# Problem description
Each line in the entries that has the word "partially" has to be copied.

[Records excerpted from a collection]
__________

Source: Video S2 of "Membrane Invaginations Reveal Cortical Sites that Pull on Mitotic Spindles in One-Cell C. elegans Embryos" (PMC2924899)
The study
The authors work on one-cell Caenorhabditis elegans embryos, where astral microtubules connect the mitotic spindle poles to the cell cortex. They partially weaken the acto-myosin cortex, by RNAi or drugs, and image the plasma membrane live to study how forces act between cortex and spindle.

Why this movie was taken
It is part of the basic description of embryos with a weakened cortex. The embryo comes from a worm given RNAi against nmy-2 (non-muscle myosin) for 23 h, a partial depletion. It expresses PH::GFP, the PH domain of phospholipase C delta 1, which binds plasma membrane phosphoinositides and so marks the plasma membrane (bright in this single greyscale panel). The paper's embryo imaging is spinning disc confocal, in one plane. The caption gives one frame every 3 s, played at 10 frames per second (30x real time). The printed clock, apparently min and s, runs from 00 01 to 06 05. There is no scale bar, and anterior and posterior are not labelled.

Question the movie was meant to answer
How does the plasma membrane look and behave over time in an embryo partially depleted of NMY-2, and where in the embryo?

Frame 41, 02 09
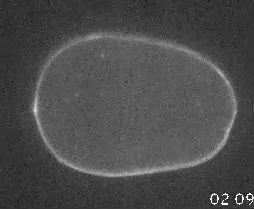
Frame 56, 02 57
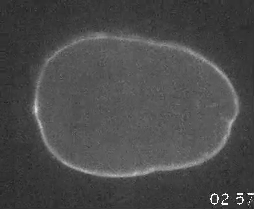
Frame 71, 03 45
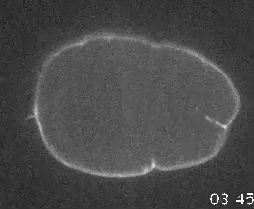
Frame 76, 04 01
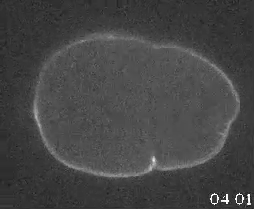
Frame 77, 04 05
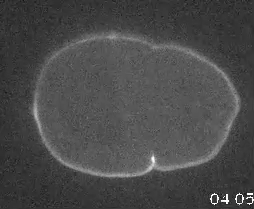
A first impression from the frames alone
One membrane tubule is held for about 40 s at nearly constant length, with its inner end nearly fixed in space. Seen: after a first stalk at 03 00 that fades, the PH::GFP tubule regrows from 03 10 and is still about 6 µm long at 03 45-03 49 (assuming a 50 µm embryo). Its visible inner end stays 8-9 µm from the narrower tip while its base shifts. Known: dynein-microtubule pulls at the cortex are usually thought to last seconds, and a membrane tether retracts when unloaded. Inference: something held this tubule. It could be a stalled motor, a microtubule bundle, tether capture near the spindle pole, or actin coating the tube. The constant length suggests force balance or anchoring rather than continuous transport. The short projections at 03 58-04 01, on the same flank, last only seconds, so two lifetime classes may exist.

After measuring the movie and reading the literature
One pulled membrane tube lasts unusually long
In one worm embryo with a weakened cortex, one thin inward membrane tube (or a quick relay of tubes from one notch) stayed visible for about 35 seconds at a roughly steady 5 to 6 micrometres, pointing roughly at a faint dot that is probably the spindle pole, whereas the authors report a mean tube lifetime of 2.5 seconds and a maximum of 25 seconds.

What cannot be tested comes first: this is one event in one embryo, one plane, one membrane marker, 3.2 s steps. No microtubule, motor or actin was imaged, and no second movie shows a hold this long (0 of 2; one partial, cut at 15 s by a drug splice).

When the actomyosin cortex of the one-cell embryo is weakened, forces that normally pull on the spindle pull thin membrane tubes into the cell. The first reader noticed one that seemed to stay. It is there: on a fixed line through the shaft, signal is at least 6 SD above cytoplasm in 12 of 12 frames, 62-73, about 35 s, while a mirrored line stays below 2.3 SD. Visible length is 4.8-6.4 µm through frame 72, and the inner end wanders within about 1.5 µm while the base shifts by a similar amount. It is then lost within about two frames.

Why might it stop there? Averaged frames show a faint persistent spot at the posterior end, 5.9-11.6 SD from frame 51 on, above matched cytoplasm windows. It is probably the spindle pole, because the paper shows PH::GFP on centrosomes. The shaft points within 0.7 µm of it in frames 62-68 and ends 1.5-2.9 µm short, but then drifts to as much as 1.4 µm off. I infer that the tube ran in along an astral microtubule and was held near the aster centre as the furrow began. That needs no special anchor, but it does not separate stall, anchor and coat.

Two rivals stay open. At frames 65-69 the base jumps, the flank blurs, the shaft doubles in brightness and slides sideways, so two tubes may have followed each other, of about 13 and 22 s, both inside the published range; the shaft itself does not jump at 65-66. A tilted fold is also possible: the shaft is at most about 0.6 as bright as the established furrow, but the furrow's first stub was no brighter.

The source paper gives lifetimes with mean 2.5 s and maximum 25 s, plots plateaus of roughly 5-10 s, has a lifetime outlier near 25 s, and shows tubes ending near the pole or at the aster. Outside it, an ascidian membrane invagination associates with a centriole under tension. What remains is one apparent hold beyond 25 s.

Verdict: a confirmed sighting of a known structure with an unusually long apparent lifetime; mechanism open; two lifetime classes unsupported.

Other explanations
1. Relay of two or more tubes from one notch, about 20%. For: base jump and blurred lower flank at 65-67, brightness 33 to 64 between frames 64 and 68, shaft sliding sideways 1.6-2.9 px per frame at 67-69, notch present before and after. Split at 65/66 gives about 13 s and 22 s, both inside the published 25 s. Against: 12 of 12 frames have shaft; shaft steps at 64-67 are only 0.1-1.6 px. A swap within one 3.2 s interval cannot be excluded.
2. Sheet-like fold or ruffle cut in section, about 12%. For: broad notch, flank dented over 20 frames, tilted neighbouring membrane, early furrow stub equally dim; PMC6214656 separates static ruffles from dynamic invaginations. Against: at most about 0.6 of the established furrow's brightness, sudden loss, points toward the spot.
3. Focus or display artefact, under 3%: mirror axis flat, cell top and bottom edges stable to about 1 px.
4. Actin or myosin coat, or a specific anchor, about 5%, untested. Fig S1A shows NMY-2 along one long pfn-1(RNAi) invagination.
A tail outside the anterior pole in frames 60-72 almost coincides; whole-cell shape change at cytokinesis onset may contribute to the notch.

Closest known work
PMC2924899 (source, opened): same tubes, strain and treatment, short plateaus plotted, and a tube reaching the aster shown in Fig S5A. Left as new: one apparent hold longer than its stated 25 s maximum, at cytokinesis onset.
PMC6214656 (opened in passages): transient PH::GFP invaginations in anaphase as a readout of pulling; larger static structures called ruffles; counting stops at telophase onset. No lifetimes in the passages read.
PMC4978527 (opened in passages): ascidian epidermal cells have a microtubule-dependent membrane invagination that associates with a centriole under tension, and cites the worm invaginations. Same idea of a tube tethered at the centrosome; organism and interphase timing differ.
PMC5552355 and PMC5053539 (opened, no match for "invagination").

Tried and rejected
Duplicate frames (none). Focus shift (outline stable). Full double-membrane sheet (dimmer than the established furrow, a check, but not dimmer than the furrow's first stub). A check brightness mis-sampled furrow and bottom cortex; replaced by a check. A check spot controls were contaminated by other structures and its aim used a fixed spot taken from frames 69-73; replaced by a check, which strengthened the spot and weakened the late aim. Two lifetime classes: one event, not testable at 3.2 s sampling.

__________

# Output for this task
The authors work on one-cell Caenorhabditis elegans embryos, where astral microtubules connect the mitotic spindle poles to the cell cortex. They partially weaken the acto-myosin cortex, by RNAi or drugs, and image the plasma membrane live to study how forces act between cortex and spindle.
How does the plasma membrane look and behave over time in an embryo partially depleted of NMY-2, and where in the embryo?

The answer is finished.